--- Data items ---
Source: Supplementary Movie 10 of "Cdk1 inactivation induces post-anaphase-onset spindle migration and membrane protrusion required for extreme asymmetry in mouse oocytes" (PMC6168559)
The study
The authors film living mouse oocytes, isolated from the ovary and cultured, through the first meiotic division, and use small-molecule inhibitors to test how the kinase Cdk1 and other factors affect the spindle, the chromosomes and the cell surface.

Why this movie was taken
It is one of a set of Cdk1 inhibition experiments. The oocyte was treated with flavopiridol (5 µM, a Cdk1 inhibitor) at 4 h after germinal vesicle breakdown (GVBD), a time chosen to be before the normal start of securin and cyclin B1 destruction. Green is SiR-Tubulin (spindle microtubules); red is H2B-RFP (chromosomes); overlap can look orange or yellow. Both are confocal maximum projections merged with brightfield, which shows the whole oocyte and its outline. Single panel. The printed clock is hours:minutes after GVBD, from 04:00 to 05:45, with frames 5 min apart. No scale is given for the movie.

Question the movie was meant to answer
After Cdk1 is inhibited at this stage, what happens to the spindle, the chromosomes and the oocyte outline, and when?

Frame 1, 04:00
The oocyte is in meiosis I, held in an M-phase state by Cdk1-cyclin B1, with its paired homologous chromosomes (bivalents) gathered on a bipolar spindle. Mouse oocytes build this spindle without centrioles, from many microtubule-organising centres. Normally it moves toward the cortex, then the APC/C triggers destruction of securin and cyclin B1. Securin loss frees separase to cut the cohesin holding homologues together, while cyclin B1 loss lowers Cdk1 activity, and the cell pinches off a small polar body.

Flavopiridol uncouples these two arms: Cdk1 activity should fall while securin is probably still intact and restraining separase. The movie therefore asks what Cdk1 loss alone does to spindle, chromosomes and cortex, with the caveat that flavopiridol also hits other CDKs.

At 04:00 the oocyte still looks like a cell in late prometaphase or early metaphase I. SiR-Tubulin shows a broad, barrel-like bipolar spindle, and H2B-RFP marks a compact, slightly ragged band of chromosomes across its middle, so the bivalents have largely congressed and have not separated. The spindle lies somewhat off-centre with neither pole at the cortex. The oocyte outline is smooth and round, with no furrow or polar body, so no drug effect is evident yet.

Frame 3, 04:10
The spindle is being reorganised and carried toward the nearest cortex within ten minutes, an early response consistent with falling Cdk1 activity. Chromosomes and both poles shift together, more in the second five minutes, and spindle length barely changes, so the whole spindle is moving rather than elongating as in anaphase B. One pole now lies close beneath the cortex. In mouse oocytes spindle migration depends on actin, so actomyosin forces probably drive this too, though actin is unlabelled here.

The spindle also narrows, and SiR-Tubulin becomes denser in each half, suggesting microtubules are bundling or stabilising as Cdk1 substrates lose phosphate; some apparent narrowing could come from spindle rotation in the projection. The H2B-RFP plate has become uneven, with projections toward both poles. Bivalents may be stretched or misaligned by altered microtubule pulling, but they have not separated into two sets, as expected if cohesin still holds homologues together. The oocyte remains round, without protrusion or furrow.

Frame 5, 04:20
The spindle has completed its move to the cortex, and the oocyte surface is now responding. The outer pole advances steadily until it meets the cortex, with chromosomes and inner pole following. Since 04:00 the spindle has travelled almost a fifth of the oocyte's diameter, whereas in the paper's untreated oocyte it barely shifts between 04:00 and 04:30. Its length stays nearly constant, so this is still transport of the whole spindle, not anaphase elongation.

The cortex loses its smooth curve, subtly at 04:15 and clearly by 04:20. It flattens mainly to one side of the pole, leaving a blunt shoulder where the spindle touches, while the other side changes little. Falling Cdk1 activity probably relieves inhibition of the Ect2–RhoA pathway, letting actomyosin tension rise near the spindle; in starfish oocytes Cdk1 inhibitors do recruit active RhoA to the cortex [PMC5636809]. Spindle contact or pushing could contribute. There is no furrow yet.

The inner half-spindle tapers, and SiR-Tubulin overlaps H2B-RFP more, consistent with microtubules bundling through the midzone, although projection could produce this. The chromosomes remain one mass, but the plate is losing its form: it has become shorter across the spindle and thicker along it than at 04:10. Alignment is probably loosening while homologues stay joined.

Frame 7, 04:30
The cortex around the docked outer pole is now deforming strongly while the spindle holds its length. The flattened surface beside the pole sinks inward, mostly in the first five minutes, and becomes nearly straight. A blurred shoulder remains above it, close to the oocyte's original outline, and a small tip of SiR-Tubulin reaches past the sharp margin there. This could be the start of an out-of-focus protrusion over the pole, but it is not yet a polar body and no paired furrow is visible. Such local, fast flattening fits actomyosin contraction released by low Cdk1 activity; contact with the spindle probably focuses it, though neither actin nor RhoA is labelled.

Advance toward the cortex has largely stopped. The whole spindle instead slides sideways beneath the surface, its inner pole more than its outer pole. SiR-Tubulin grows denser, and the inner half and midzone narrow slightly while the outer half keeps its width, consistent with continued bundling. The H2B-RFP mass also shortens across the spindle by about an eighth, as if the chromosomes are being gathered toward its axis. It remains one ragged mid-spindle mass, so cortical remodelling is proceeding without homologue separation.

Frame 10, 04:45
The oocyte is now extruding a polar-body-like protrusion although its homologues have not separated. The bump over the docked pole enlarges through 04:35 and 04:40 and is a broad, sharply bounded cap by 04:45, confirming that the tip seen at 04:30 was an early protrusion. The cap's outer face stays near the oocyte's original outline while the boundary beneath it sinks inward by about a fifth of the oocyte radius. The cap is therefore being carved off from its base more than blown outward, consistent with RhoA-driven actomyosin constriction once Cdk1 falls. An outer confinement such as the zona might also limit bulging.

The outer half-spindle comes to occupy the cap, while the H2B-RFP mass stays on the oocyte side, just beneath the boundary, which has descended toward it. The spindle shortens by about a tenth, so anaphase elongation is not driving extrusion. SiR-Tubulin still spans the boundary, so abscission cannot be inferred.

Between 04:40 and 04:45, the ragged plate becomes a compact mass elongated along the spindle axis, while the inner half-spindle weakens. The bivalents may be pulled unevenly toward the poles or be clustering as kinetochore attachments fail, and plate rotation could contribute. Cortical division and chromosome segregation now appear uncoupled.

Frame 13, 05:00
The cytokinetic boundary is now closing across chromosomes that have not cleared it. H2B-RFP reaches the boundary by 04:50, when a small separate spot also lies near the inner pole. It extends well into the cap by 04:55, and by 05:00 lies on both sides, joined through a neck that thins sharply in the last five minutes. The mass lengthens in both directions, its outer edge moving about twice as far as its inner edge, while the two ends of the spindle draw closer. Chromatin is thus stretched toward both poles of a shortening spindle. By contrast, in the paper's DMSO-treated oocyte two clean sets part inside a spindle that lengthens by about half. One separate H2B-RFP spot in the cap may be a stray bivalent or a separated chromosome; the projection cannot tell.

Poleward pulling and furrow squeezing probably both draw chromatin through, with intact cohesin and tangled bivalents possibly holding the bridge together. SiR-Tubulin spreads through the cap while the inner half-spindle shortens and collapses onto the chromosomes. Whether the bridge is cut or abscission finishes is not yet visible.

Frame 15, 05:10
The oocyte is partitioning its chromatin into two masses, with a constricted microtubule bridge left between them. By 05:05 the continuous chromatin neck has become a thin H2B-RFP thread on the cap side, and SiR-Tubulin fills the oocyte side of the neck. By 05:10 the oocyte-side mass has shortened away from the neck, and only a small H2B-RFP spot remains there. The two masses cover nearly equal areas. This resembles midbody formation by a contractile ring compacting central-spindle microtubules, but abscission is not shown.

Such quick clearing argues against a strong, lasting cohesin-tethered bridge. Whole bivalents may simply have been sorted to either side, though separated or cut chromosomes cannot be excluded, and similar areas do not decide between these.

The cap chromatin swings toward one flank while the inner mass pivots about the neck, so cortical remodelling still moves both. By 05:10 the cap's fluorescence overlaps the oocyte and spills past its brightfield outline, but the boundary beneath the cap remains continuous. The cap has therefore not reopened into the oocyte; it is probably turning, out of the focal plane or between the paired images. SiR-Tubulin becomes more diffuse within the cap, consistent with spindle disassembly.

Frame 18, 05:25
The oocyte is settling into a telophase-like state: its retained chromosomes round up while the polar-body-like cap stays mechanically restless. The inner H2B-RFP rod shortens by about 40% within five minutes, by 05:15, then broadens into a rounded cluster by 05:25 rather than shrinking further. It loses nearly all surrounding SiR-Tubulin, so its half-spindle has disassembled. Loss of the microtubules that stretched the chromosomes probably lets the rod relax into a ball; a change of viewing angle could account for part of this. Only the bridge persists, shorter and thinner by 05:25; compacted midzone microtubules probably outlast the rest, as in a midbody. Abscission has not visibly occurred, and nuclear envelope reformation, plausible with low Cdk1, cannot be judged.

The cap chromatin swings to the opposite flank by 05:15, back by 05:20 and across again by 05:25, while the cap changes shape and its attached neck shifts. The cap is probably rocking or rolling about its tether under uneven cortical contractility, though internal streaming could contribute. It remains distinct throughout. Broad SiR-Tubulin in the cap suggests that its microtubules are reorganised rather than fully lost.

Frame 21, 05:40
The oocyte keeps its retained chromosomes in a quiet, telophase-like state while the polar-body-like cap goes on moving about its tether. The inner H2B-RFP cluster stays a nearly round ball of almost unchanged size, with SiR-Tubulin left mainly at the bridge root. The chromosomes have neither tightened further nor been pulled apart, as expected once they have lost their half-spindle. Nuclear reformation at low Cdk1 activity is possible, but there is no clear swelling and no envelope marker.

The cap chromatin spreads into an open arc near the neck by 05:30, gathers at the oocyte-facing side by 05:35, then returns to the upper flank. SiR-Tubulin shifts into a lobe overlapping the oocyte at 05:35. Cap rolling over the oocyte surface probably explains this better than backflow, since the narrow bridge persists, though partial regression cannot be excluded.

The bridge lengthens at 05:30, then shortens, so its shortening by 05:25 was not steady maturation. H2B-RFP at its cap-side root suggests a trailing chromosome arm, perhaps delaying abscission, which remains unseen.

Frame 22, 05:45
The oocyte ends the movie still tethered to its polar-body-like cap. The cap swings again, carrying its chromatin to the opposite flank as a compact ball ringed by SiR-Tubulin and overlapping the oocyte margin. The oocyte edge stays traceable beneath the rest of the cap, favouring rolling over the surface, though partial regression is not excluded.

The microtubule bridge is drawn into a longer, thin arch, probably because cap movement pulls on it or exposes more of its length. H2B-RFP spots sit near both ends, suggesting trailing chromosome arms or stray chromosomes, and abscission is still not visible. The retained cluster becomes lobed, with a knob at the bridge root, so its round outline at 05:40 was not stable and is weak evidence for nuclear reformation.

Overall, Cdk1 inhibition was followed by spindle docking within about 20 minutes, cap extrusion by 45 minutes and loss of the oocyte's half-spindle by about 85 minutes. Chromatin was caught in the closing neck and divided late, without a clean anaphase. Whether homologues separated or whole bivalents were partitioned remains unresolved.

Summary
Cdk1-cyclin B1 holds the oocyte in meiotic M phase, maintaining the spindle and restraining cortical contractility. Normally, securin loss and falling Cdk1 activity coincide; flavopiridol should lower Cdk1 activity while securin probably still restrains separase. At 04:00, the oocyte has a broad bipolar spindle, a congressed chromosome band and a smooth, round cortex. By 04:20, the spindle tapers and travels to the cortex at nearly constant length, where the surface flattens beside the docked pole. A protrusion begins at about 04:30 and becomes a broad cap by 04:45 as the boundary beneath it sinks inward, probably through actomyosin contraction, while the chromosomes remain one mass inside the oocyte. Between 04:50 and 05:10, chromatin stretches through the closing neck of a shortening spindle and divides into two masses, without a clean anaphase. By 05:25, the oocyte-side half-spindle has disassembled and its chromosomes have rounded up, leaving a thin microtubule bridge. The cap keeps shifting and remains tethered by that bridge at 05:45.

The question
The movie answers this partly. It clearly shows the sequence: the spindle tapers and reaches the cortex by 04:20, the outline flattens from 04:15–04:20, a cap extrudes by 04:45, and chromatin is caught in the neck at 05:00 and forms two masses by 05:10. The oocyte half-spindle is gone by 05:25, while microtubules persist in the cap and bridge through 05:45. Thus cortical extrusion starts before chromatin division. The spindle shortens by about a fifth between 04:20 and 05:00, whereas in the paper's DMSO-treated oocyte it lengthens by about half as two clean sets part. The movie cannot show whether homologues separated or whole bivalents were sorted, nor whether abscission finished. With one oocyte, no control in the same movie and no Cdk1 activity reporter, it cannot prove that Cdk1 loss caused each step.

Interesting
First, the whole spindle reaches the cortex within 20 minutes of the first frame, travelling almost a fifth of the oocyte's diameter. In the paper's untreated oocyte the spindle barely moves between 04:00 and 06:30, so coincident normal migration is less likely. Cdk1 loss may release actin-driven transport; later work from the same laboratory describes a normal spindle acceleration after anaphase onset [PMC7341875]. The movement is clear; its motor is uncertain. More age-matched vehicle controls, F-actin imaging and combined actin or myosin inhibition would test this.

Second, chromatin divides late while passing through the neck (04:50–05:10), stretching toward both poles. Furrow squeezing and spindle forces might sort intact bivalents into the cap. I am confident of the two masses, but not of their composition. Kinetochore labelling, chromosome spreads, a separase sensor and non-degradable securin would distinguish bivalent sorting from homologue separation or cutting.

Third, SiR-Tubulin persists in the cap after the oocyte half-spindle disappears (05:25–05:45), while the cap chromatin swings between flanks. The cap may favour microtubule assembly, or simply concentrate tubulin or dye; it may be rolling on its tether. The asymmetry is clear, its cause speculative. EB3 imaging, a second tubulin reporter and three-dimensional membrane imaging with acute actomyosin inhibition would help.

==

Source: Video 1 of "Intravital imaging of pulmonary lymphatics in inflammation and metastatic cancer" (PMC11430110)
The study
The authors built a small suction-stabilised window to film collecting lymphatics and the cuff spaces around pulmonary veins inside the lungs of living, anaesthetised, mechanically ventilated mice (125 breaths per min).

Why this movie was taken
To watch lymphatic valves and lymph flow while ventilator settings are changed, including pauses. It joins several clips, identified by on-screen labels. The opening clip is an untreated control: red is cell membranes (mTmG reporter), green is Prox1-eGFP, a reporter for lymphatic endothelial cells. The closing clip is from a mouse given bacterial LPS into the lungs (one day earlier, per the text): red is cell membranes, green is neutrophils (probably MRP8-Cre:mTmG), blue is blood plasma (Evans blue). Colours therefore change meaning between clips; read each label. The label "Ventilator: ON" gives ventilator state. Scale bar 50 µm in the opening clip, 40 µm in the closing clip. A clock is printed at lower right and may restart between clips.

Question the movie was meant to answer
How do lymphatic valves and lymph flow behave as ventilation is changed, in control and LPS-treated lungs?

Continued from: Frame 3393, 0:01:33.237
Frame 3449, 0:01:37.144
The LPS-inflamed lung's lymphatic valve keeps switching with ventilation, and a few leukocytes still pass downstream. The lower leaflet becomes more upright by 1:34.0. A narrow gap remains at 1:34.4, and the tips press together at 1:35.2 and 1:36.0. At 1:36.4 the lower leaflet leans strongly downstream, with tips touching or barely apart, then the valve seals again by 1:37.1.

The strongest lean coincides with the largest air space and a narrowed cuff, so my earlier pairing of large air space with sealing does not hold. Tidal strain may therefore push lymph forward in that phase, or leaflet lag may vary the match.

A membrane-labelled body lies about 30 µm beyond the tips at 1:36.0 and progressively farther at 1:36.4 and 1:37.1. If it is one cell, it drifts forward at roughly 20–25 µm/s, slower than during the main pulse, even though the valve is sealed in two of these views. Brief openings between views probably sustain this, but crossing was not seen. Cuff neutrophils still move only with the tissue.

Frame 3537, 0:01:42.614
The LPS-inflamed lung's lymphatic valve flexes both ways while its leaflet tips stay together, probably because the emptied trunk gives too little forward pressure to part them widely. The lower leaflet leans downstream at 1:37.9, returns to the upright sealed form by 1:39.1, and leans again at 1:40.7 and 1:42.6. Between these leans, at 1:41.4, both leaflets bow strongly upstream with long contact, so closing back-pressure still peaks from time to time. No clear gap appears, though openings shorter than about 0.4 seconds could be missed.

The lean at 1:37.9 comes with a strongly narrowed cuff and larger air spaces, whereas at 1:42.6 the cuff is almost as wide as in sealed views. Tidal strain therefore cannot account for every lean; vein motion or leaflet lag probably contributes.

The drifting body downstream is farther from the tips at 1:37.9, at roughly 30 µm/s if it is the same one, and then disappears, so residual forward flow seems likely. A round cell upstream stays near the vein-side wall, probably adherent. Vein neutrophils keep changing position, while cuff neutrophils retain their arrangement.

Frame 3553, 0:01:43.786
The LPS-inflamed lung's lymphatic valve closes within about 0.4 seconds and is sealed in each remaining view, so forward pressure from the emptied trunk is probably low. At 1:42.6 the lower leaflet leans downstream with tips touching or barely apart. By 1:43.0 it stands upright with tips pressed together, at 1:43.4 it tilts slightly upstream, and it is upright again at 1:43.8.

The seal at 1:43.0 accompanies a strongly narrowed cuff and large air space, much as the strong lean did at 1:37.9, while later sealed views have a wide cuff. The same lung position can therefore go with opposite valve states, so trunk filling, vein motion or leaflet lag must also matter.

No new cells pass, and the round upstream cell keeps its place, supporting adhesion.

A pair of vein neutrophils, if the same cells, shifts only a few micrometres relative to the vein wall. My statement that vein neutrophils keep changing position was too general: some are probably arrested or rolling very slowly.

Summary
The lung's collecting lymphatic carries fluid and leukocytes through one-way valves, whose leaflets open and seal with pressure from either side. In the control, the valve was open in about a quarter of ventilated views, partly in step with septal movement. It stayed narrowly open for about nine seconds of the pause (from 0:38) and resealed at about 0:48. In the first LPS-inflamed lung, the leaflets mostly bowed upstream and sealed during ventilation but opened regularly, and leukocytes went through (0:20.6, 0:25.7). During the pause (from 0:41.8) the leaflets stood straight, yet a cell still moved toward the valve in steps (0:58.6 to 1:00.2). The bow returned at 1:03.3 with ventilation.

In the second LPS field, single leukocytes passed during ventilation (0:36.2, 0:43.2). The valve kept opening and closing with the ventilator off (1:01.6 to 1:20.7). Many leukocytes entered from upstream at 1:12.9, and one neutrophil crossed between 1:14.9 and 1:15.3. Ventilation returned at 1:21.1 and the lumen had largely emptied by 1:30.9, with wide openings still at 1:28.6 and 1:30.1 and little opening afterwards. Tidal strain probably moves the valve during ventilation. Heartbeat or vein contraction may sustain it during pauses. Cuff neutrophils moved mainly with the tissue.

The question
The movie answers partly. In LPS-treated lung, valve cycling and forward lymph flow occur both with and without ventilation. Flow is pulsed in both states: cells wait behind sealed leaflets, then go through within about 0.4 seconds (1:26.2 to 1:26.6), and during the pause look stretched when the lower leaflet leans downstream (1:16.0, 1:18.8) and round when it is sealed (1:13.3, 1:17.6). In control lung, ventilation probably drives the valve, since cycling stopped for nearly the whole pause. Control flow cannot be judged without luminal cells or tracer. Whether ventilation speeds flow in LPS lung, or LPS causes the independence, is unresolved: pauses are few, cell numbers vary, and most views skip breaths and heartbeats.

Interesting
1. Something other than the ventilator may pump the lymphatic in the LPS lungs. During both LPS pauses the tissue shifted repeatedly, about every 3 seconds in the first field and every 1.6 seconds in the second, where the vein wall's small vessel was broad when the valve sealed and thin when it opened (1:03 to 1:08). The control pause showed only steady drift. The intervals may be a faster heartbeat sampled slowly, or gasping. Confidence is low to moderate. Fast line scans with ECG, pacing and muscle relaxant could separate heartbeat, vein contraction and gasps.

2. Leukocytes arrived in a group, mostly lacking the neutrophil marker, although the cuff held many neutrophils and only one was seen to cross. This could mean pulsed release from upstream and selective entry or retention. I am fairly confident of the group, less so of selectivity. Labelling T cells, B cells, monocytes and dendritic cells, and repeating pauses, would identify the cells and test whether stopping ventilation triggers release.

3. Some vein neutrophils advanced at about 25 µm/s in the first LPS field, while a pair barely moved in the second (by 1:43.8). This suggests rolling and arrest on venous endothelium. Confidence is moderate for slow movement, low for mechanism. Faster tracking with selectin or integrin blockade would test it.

* * *

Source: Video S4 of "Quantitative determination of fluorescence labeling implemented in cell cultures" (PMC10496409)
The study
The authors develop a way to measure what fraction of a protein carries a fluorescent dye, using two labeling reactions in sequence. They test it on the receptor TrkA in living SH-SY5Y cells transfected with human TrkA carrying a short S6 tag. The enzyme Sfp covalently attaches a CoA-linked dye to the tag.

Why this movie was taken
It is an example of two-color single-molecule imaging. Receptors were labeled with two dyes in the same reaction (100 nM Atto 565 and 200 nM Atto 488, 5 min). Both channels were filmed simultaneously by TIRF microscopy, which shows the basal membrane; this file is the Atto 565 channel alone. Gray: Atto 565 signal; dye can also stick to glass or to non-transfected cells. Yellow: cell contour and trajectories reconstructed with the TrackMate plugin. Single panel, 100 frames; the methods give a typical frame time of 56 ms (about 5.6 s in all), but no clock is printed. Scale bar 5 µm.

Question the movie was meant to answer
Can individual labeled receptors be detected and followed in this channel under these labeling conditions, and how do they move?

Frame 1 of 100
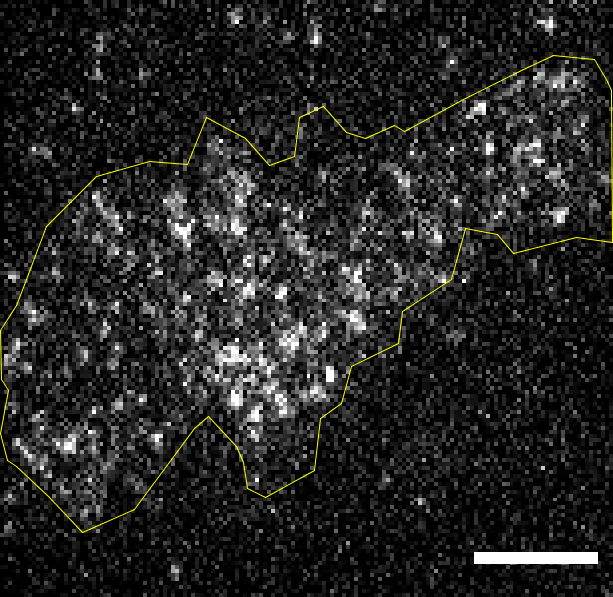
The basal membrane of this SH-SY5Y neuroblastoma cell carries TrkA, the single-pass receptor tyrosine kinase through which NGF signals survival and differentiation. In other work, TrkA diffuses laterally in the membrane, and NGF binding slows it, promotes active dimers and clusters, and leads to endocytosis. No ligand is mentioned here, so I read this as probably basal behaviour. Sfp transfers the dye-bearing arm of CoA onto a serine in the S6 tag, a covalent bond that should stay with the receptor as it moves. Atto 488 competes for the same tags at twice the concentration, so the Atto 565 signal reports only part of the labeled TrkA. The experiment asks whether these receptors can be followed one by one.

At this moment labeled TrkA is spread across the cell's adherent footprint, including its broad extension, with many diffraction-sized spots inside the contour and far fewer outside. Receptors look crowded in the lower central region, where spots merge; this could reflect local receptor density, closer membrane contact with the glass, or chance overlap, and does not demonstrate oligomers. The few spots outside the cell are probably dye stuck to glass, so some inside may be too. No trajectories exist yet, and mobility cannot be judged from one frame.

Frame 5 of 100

--- Exercise details ---
Filter the data above, keeping only lines that include the string "lymphatics".

--- Response area ---
Source: Video 1 of "Intravital imaging of pulmonary lymphatics in inflammation and metastatic cancer" (PMC11430110)
The authors built a small suction-stabilised window to film collecting lymphatics and the cuff spaces around pulmonary veins inside the lungs of living, anaesthetised, mechanically ventilated mice (125 breaths per min).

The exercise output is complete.